BEGIN RECORDS SHOWN

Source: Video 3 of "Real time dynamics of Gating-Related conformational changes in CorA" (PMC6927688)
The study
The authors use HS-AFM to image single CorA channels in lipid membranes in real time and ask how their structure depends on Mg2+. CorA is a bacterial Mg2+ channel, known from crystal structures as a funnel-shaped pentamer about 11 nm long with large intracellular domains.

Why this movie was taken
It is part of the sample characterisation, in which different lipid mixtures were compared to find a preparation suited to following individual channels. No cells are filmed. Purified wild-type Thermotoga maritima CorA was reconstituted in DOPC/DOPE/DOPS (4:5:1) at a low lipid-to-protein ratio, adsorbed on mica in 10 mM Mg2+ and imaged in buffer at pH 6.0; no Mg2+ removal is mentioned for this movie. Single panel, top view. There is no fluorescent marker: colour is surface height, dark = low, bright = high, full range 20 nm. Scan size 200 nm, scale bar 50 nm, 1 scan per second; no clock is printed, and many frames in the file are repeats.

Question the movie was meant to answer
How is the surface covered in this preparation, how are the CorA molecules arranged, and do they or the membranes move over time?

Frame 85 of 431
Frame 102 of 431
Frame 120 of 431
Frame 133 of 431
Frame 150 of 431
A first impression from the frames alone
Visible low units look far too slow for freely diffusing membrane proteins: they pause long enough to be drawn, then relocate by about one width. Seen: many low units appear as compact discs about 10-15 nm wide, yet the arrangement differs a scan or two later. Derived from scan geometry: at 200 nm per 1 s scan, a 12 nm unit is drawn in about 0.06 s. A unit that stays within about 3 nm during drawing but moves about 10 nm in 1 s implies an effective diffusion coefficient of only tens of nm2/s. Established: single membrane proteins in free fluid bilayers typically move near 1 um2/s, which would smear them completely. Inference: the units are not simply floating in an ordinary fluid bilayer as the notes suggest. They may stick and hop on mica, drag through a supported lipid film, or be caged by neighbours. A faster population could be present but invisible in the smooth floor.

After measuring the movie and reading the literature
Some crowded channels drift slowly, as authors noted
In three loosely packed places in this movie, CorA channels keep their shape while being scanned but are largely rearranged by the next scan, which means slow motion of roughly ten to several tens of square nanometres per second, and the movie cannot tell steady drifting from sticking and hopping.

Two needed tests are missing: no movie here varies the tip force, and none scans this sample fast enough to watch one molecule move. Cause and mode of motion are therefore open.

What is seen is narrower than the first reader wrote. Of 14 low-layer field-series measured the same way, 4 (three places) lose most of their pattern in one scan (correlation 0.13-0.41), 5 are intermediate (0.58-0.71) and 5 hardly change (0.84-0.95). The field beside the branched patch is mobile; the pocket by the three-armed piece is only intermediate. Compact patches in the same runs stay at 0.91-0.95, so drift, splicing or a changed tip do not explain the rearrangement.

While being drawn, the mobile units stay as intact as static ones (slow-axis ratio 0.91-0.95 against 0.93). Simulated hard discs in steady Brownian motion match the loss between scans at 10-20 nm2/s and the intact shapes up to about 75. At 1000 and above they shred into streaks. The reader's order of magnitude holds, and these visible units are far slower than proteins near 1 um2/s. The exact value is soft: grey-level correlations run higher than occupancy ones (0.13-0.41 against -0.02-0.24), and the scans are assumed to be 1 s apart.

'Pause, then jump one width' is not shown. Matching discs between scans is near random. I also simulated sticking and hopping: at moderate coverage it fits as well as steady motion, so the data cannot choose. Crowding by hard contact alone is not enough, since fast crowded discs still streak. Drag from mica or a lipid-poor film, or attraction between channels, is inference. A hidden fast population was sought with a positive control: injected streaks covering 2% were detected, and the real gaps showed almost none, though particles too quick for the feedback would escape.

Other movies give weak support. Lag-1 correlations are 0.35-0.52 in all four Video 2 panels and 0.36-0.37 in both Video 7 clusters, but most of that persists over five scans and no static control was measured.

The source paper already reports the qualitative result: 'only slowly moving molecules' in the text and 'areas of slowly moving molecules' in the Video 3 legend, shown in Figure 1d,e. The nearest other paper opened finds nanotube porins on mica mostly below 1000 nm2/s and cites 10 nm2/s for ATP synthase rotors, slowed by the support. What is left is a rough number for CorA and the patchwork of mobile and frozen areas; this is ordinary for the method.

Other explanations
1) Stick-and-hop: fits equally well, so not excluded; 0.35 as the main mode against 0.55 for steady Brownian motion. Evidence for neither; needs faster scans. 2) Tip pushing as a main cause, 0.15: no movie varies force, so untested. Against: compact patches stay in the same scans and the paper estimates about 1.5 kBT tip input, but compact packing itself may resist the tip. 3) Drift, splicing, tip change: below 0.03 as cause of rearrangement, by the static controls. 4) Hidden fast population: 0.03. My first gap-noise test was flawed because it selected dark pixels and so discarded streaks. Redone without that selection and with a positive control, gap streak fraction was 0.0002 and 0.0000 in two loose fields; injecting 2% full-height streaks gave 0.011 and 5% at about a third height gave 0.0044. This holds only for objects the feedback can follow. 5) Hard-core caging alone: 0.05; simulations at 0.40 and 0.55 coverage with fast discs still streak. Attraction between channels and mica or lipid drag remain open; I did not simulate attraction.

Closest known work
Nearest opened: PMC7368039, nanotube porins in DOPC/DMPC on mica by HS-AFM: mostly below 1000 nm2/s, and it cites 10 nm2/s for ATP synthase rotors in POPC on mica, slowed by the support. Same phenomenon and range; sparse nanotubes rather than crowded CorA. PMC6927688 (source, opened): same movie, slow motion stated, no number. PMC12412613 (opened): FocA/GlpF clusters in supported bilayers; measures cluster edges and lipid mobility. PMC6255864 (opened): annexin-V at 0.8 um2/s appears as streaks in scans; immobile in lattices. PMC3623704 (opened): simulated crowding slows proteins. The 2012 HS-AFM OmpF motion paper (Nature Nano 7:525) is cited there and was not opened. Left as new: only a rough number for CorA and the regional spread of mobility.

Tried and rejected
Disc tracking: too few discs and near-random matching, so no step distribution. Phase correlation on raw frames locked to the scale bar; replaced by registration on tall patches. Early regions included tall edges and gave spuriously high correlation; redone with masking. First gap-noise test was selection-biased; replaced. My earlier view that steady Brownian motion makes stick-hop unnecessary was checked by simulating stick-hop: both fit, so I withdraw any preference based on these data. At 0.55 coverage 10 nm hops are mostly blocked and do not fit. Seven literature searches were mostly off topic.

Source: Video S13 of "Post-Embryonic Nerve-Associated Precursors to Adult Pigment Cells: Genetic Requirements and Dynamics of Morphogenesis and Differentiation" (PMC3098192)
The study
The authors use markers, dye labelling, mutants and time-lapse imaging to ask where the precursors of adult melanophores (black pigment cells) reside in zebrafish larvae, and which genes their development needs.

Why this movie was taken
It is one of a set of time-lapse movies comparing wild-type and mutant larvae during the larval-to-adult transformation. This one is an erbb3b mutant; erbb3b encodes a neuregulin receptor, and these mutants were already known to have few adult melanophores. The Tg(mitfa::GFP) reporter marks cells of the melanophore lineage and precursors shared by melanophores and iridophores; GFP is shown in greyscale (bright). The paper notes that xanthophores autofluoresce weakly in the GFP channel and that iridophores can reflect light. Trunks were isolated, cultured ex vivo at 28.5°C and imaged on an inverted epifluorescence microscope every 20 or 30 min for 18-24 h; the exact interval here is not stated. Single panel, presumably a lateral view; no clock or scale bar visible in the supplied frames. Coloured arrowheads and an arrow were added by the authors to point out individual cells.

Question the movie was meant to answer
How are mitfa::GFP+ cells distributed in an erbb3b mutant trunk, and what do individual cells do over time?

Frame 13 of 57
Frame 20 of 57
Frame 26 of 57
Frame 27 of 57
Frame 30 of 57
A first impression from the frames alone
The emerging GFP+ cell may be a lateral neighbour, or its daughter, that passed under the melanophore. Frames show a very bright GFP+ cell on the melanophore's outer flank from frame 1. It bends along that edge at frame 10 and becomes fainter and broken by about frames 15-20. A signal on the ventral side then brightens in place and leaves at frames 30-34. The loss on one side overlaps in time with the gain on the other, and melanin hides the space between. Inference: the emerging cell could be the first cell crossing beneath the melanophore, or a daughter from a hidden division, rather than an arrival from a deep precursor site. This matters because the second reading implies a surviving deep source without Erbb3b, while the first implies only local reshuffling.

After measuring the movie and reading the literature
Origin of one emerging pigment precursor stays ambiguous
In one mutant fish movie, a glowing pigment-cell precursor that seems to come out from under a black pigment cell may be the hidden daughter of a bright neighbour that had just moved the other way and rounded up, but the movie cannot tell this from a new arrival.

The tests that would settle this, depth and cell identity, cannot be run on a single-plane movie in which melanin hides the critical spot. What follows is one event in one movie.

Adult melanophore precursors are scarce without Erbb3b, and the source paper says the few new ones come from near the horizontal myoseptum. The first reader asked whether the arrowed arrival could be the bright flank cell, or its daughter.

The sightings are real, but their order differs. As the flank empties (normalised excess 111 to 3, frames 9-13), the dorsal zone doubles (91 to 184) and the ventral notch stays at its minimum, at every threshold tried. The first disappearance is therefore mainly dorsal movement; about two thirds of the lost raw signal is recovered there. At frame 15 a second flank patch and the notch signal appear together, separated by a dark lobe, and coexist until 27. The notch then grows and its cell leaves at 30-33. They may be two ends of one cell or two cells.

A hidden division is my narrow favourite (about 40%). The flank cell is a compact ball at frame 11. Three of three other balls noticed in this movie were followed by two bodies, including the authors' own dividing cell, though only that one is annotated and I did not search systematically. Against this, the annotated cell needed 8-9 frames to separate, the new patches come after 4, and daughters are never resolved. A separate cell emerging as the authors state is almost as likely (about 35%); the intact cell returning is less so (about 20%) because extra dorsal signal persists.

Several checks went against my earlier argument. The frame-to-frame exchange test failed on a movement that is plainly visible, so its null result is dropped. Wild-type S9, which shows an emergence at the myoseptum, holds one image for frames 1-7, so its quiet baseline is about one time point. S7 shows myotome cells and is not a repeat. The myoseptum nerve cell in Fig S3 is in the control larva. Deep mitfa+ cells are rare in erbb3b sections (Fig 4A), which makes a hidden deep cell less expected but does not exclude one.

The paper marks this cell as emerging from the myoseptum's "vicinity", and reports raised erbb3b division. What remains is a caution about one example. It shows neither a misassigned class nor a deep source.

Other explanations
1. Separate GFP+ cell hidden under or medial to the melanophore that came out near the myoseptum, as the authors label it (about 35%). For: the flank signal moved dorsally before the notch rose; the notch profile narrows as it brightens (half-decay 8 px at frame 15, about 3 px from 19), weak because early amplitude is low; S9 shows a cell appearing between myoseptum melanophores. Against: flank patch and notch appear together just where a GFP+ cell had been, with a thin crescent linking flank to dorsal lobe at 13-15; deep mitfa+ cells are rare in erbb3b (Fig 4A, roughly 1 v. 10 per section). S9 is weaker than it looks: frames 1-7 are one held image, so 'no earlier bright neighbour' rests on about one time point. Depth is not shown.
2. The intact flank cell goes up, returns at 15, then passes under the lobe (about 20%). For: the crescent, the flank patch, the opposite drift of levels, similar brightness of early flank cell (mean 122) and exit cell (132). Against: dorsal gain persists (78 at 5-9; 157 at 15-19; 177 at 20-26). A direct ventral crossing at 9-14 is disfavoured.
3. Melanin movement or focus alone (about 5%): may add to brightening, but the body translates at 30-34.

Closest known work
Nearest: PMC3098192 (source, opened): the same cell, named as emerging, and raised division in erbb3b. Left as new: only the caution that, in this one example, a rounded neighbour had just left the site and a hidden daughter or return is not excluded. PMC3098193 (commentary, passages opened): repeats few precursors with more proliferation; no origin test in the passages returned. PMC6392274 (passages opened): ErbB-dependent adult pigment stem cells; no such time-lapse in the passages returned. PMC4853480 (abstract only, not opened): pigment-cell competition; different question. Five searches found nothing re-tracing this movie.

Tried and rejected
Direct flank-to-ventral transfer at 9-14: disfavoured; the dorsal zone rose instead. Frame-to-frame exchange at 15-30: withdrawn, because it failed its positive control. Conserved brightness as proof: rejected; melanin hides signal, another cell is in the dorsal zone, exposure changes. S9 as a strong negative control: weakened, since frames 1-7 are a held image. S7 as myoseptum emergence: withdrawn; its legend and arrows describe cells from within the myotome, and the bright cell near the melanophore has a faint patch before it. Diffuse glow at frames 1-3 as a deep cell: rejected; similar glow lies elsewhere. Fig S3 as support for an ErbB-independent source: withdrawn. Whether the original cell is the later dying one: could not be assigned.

END RECORDS SHOWN

• _EXERCISE OBJECTIVE_
Return the span of lines in the data above that opens at the line with "How are mitfa::GFP+" and closes at the line with "Frame 30 of 57", exactly, ends included, nothing else.

• _REPLY TO THE TASK_
How are mitfa::GFP+ cells distributed in an erbb3b mutant trunk, and what do individual cells do over time?

Frame 13 of 57
Frame 20 of 57
Frame 26 of 57
Frame 27 of 57
Frame 30 of 57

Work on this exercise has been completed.